1.2,2,3,3. -hebutafluoro-5-iodo-
4-decene 2 was produced with a yield of 62%.

Example 80 C6F7I +=-8iMe3→C3F7CH=C(I
) SiMe3 cobalt octacarbonyl (8,5~,0
．． 025 mmol), 1-yo) hebutafluoropropane (296In9.1.0 mmol), trimethylsilylacetylene (98In9.1.0 tnmol)
) and ethanol (0,3d) were heated at 60° C. for 3 hours in a glass sealed tube. After opening the package, it was determined by gas chromatography to find l-iodo-1-trimethylsilyl-3,3,4°4.5,5.5-heptafluoro-1-
Pentene Ωmets was produced with a yield of 77%.

Example 81 Dodecacarbo=/L+Saniron (lo~, 0.02 mmol
), l-iodohebutafluoropropane (296m9,
A mixture of 1.0 mmol I), propargyl trimethyl 7-sine (112 m9゜1.0 mmol) and ethanolamine (14.6 m9.0.24 mmol) was heated at 60°C for 16 hours in a glass sealed tube. After opening the gas As determined by chromatography, 4, 4, 5, 5, 6
, 6.6-hebutafluoro-2-iodo-2-hexenyltrimethelsilane (36) was produced in a yield of 58%.

Example 82 B rCF2CFCIB r + Ribe〉COOMe
-1 → r Dodecacarbonyl saniron (6,5 吃0,013mm0su,
1.2-dibromo-1-chlorotrifluoroethane (2
76,5m9, 1.0 mmos, methyl 3,3-
Dimethyl-4-pentenoate (142~, 1.0mm
and ethanolamine (7,3η, 0.12mm
The mixture was heated at 60° C. for 4 hours in a glass sealed tube.
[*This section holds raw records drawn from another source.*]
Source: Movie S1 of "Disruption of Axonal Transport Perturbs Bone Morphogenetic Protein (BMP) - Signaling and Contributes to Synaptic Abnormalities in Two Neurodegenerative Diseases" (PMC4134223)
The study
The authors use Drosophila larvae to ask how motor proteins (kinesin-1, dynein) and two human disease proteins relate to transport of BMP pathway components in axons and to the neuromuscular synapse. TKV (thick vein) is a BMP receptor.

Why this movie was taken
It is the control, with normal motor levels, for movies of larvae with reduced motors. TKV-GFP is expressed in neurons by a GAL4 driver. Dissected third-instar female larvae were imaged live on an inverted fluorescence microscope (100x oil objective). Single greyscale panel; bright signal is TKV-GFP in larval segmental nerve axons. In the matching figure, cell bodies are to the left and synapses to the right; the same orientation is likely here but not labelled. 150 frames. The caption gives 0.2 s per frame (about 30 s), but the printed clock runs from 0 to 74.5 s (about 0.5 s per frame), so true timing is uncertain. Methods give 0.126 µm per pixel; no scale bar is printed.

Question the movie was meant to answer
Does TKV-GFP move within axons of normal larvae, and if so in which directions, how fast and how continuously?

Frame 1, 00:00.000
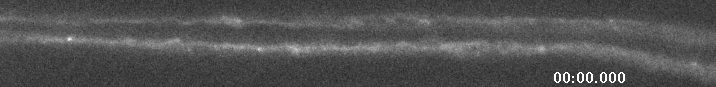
These are motor axons, or bundles of them, in a larval segmental nerve, the long supply line between cell bodies in the ventral nerve cord and synapses on body-wall muscle. TKV is a transmembrane BMP receptor, so it must travel in membrane. From other work, new receptor leaves the Golgi in vesicles that kinesin-1 carries outward along microtubules whose plus ends face the synapse. There, muscle-derived Gbb activates presynaptic receptors, and dynein is thought to return some of them in signalling endosomes, supporting Mad phosphorylation and synapse growth. This control asks how TKV-GFP moves when motor levels are normal.

At the start, TKV-GFP already fills the axons along the whole imaged stretch, so the neurons have exported it well beyond their cell bodies. Two roughly parallel strands carry a continuous, uneven haze, probably receptor in the axonal membrane plus vesicles too small, crowded or out of focus to resolve. A few compact puncta stand out, the brightest toward the presumed cell-body end of one strand, and are likely vesicles or endosomes rich in receptor. Longer bright patches could be clustered or stalled cargo, or simply overlapping axons. One frame cannot tell outgoing from returning or stationary carriers; the coming displacements must do that.

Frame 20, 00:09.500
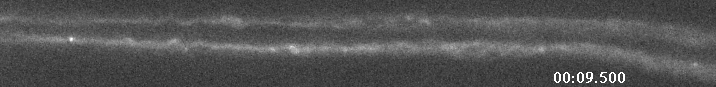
TKV-GFP carriers are being driven along the axon, and one already changes direction. In the lower strand, a small punctum advances about 2.8 µm toward the presumed synaptic end by 6.5 s, as expected of kinesin-1 cargo, and reaches the edge of a bright, stationary patch. It blurs there, then by 9–9.5 s a punctum emerges from that edge moving back toward the cell bodies. This is probably the same carrier reversing, as dynein taking over at an obstacle would produce. The outward run averages 0.43 µm/s by the clock, which is probably right because similar larval-axon movies used 500 ms exposures and 150 frames (PMC7331280); the caption's timing would make it about 1.1 µm/s. Diffusion would not readily give such a directed run.

The brightest punctum behaves differently: it shifts slightly toward the cell-body end, then back past its starting point, covering well under 1 µm. It is probably a tethered endosome or one pulled by opposing motors. The farthest punctum and the bright patches stay put, so moving and nearly stationary receptor pools coexist.

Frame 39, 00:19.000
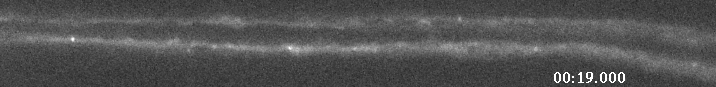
TKV carriers in both strands now move independently, and one in the upper strand sets off toward the presumed cell bodies. That punctum rests until about 15 s, then travels about 2 µm inward by 19 s, gaining speed, as a cargo would once dynein engages. A second upper-strand punctum, closer to the cell bodies, rests until 11 s and then steps about 1 µm outward into a bright patch, where it is lost.

In the lower strand, the punctum that turned back at the mid-strand patch continues inward until about 11–12 s, turns again and runs outward at 0.5–0.6 µm/s to reach the patch by about 16 s. The patch then shows a sharper bright spot, probably this carrier lodged there. Two reversals within 5 s suggest both motor types ride on one vesicle.

The brightest punctum moves about 0.4 µm inward and returns; a tethered endosome could recoil similarly. The distal punctum creeps about 0.7 µm inward by 15 s, at roughly 0.1 µm/s, while the farthest one stays put, so tissue drift does not explain these moves.

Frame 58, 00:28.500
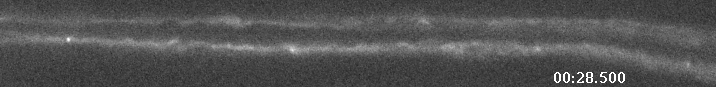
A TKV carrier in the upper strand makes a fast run toward the presumed cell bodies, the direction expected of dynein. It covers about 3 µm between 19 and 22.5 s, close to 0.9 µm/s by the clock and faster than the outward runs so far, then slows and merges with a bright patch near 24 s. Its disappearance is therefore arrival at the patch rather than loss of focus. Nearer the cell bodies, another upper-strand punctum leaves a different patch about 26 s and starts outward, while a dim carrier in the lower strand runs outward at about 0.5 µm/s toward the mid-strand patch. Both directions are thus in use at once.

Other lower-strand carriers make short, slow inward moves. The brightest punctum shifts about 0.5 µm by 24 s and stays; the farthest one, until now still, slides about 0.9 µm inward between 22 and 27 s at roughly 0.2 µm/s. The distal punctum between them only jitters, so the axon as a whole is not shifting. A resting carrier can therefore become mobile, perhaps as a few dyneins briefly win over kinesin-1 or a tether. The sharp spot in the mid-strand patch wavers, with no long run.

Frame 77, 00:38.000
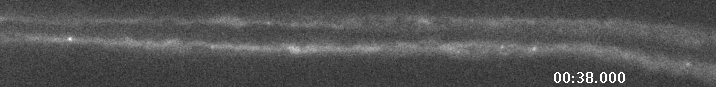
Several TKV carriers now run for micrometres, in both directions and after different rests. In the lower strand, a punctum between the mid-strand patch and the distal punctum stays still until 31 s, then runs outward about 3.3 µm by 38 s with a brief slowing, as if kinesin-1 had engaged on a parked vesicle. Beyond the mid-strand patch, another moves about 2.6 µm toward the presumed cell bodies between 29.5 and 37 s, fast at first, pausing midway. In the upper strand, the carrier that left a patch near 26 s advances a further 3 µm by about 36 s, then slips back about 0.5 µm.

The sharp spot in the mid-strand patch drifts outward and fades by about 33–34 s; a faint track then leads outward from the patch, suggesting that the lodged carrier has been released.

Other carriers barely shift. The distal punctum moves about 0.5 µm inward, the farthest one holds still, and the brightest punctum moves about 0.4 µm outward by 35–36 s. That outward step shows its earlier inward shift was not a lasting return; opposing motors or a flexible tether still fit.

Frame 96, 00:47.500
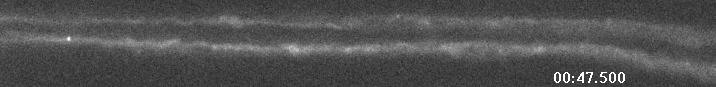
TKV traffic is brisk in both strands, with runs in opposite directions. The longest is in the upper strand: a carrier held near its reversal point until about 38.5 s runs outward about 5.5 µm by 45 s, near 0.8 µm/s by the clock, and can be followed faintly further. In the same strand another emerges from a bright patch at about 41.5 s and moves nearly 3 µm toward the presumed cell bodies at about 0.9 µm/s, then stalls abruptly at 44.5 s. Inward dynein-like runs are therefore at least as fast as outward ones here.

In the lower strand, the carrier leaving the mid-strand patch moves about 3.3 µm outward between 39.5 and 47 s. It pauses at 41–43 s where the inward-moving carrier reaches it, and the combined spot is brighter than either alone. It then continues outward, so the two may be travelling together or the inward one may have passed.

The punctum behind the distal one runs about 4 µm outward at roughly 0.7 µm/s and catches up with it by 44 s; the spot then broadens, as overlapping carriers would. The brightest and farthest puncta stay nearly still.

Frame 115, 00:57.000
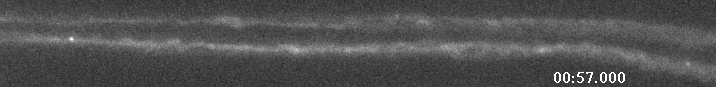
TKV carriers mostly pause during this interval, though one clear outward run continues. The spot that had run outward beyond the mid-strand patch divides by about 48 s: a brighter part stays in place throughout, becoming faint, while a dimmer punctum runs about 3.5 µm toward the presumed synapse by 53 s, near 0.7 µm/s by the clock. Their combined brightness is close to that of the spot before, so two carriers that had met are probably parting, though one endosome could have split. The stalled partner shows that kinesin-1 can advance one cargo past another held at the same place.

In the upper strand, the carrier that had run inward remains stalled. The brightest punctum creeps only 0.3–0.4 µm outward, probably through hindered transport or a relaxing tether, and the farthest punctum and mid-strand patch stay put.

The distal spot, broad at first, becomes compact and bright by 52–55.5 s, about as bright as the distal punctum and the carrier that caught up with it added together. That favours overlap of two carriers over a focus change. By 56–57 s it lengthens outward. No clear run toward the cell bodies is evident.

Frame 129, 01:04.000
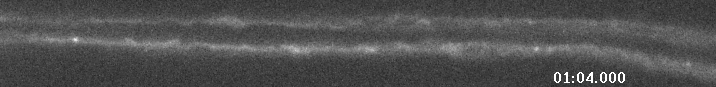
TKV carriers resume directed movement, in both strands and both directions. In the upper strand, a dim carrier appears by about 61 s and runs roughly 3 µm toward the presumed cell bodies by 64 s, about 1 µm/s by the clock, so fast dynein-like transport continues.

In the lower strand, the carrier that had stalled beyond the mid-strand patch starts creeping outward at about 57 s and gains speed after 60.5 s, covering nearly 3 µm in all. It reaches roughly 0.5 µm/s, consistent with kinesin-1 pulling again after a rest of about 10 s.

The distal spot resolves into two by 59.5 s: a brighter punctum about 0.5 µm closer to the cell bodies, which then holds still, and a dimmer one nearly 2 µm beyond it. Their brightnesses still add up to the combined spot, which favours two overlapping carriers drawing apart over fusion, although splitting of one endosome remains possible.

The brightest punctum shifts about 0.3 µm inward, then reverses and travels about 0.7 µm outward, fastest in the final second. This fits opposing motors, with kinesin-1 probably prevailing late. The farthest punctum stays fixed, so tissue drift is unlikely.

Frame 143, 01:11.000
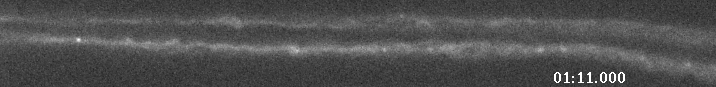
TKV carriers travel both ways, with a long inward run in the upper strand and stop-and-go outward steps in the lower one. The dim upper-strand carrier keeps moving toward the presumed cell bodies, covering a further 6–7 µm by 71 s at nearly 1 µm/s by the clock without a visible reversal, as processive dynein transport would.

In the lower strand, the spot beyond the mid-strand patch sharpens into a compact punctum and advances about 1.6 µm by 69 s, near 0.3–0.4 µm/s, then stops. A dimmer carrier ahead of it, possibly the one that parted from it earlier, runs nearly 3 µm outward. The brightest punctum gains another 0.4 µm by 66.5 s and holds.

In the distal pair, the brighter punctum rests until 67.5 s, then steps about 0.5 µm outward within a second. The dimmer one has already begun to creep; it advances nearly 2 µm overall, mostly between 67 and 70 s, widening their separation from about 1.7 to 3 µm. This strengthens the case for two independent carriers, since one largely outruns the other. Whole-axon drift is unlikely because the farthest punctum and mid-strand patch stay fixed.

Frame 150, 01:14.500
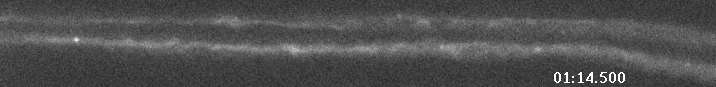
TKV transport ends the movie as it ran throughout, with a few carriers moving among many that rest. In the upper strand, the long inward run carries its dim cargo about 0.6 µm further, to the bright patch nearest the cell bodies by about 73 s, where it can no longer be told apart from the patch. The dim outward runner in the lower strand likewise reaches the next bright patch by about 73 s.

The brightest punctum holds until 72 s, then slips about 0.4 µm toward the presumed cell bodies by 73.5 s. It gives back some of its recent outward gain, which again fits kinesin-1 and dynein pulling against each other, or an elastic tether. The spot beyond the mid-strand patch did not stay stopped: it creeps roughly 0.6 µm outward while fading into the haze. The dimmer member of the distal pair becomes faint after about 72 s, by running on or leaving focus; its brighter partner and the farthest punctum barely move.

Overall, normal axons in this movie carry TKV-GFP both ways, in intermittent runs that can reach about 10 µm in either direction, separated by pauses and reversals.

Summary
Motor neurons export the BMP receptor TKV from the cell body to the synapse, and activated receptor is thought to return in dynein-driven signalling endosomes (PMC5802963). TKV-GFP filled both axon strands as haze, stationary patches and puncta throughout. Carriers ran outward, as expected of kinesin-1, for about 3–7 µm in the lower strand (0–6 s, 31–44 s, 39–53 s, 57–69 s) and about 11 µm in the upper strand (26–48 s, with one short reversal). Inward runs, expected of dynein, were no shorter or slower: about 6 µm in the upper strand at 15–24 s, nearly 3 µm at 41–44 s and about 10 µm at 61–73 s, plus about 3 µm in the lower strand at 29–39 s. One lower-strand carrier reversed twice beside the mid-strand patch before entering it. The brightest punctum moved back and forth and ended less than 1 µm outward of its start. A carrier caught up with the distal punctum by 44 s, and two puncta separated again by 59.5 s. Neighbours stayed fixed during many moves, so tissue drift does not explain them.

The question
Yes: TKV-GFP moves in normal axons, in both directions, and discontinuously. Runs of seconds are broken by pauses or reversals, and some puncta stay almost still for long periods. Outward runs averaged about 0.4–0.8 µm/s by the clock; the clearest inward runs reached about 0.7–1 µm/s. The caption's timing would make all of these 2.5 times faster. The clock is more likely right, since a closely matching larval-axon protocol used 500 ms exposures, 150 frames and a 90 µm field (PMC7331280), but this is not proof. Direction relies on the presumed orientation. Motor identity is inferred from direction, since no motor is labelled. Dim carriers and haze hid many fates, so the balance of outward and inward flux cannot be measured here.

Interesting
1. The brightest punctum made little net progress while dimmer carriers ran micrometres. Larger or receptor-rich endosomes may be tethered or bear balanced opposing motors. The contrast is clear, but the link to brightness is weak with so few carriers. Test: correlate intensity with mobility across many axons, with Rab5 and Rab7 markers.

2. Stationary patches may be stopping points. A carrier turned back from the mid-strand patch, entered it near 16 s, and one left it outward near 34 s; an upper-strand patch received an inward carrier near 24 s and released one near 41 s. Whether the same vesicle entered and left is unknown, and overlapping axons could look similar. Test: sparse labelling, photobleaching of the patch, and imaging with microtubule and mitochondrial markers.

3. Carriers that met stayed together for seconds and then parted: beyond the mid-strand patch from about 41 to 48 s, and at the distal punctum from about 44 to 58 s. Brightness roughly added up before, during and after, which favours overlap or transient linking over fusion. They may share a local obstacle or a track. Confidence is moderate for overlap and low for any interaction. Test: two-colour TKV carriers in sparsely labelled axons.

After opening, it was determined by gas chromatography that methyl 3゜3-dimethyl-4,7-dibromo-6-chloro-
67, foot trifluorohebutanoate (37) is 7
Produced 1-titer in 8% yield. "that's all

Claims (3)

[Claims] (1) Halopolyfluorocarbons having 1 to 20 carbon atoms are converted or converted into ethylene or acetin/in the presence of a periodic carbonyl starting material.
How to make polyfluoroalkyl halides, which is similar to reacting with chlorine (in this case, halogen refers to chlorine, patrilineal, and iodine). (2) The method according to claim (1), which is carried out in the presence of an amine. (3) The method according to item (1) or (2), wherein the Vl group carbonyl is an iron carbonyl complex or a ruthenium carbonyl complex. (4) Range No. 18 (2) or (3) of q9 ¥' + lees, which consists of carrying out the reaction at a reaction temperature of room temperature to 120C.
Seven methods are listed in the section.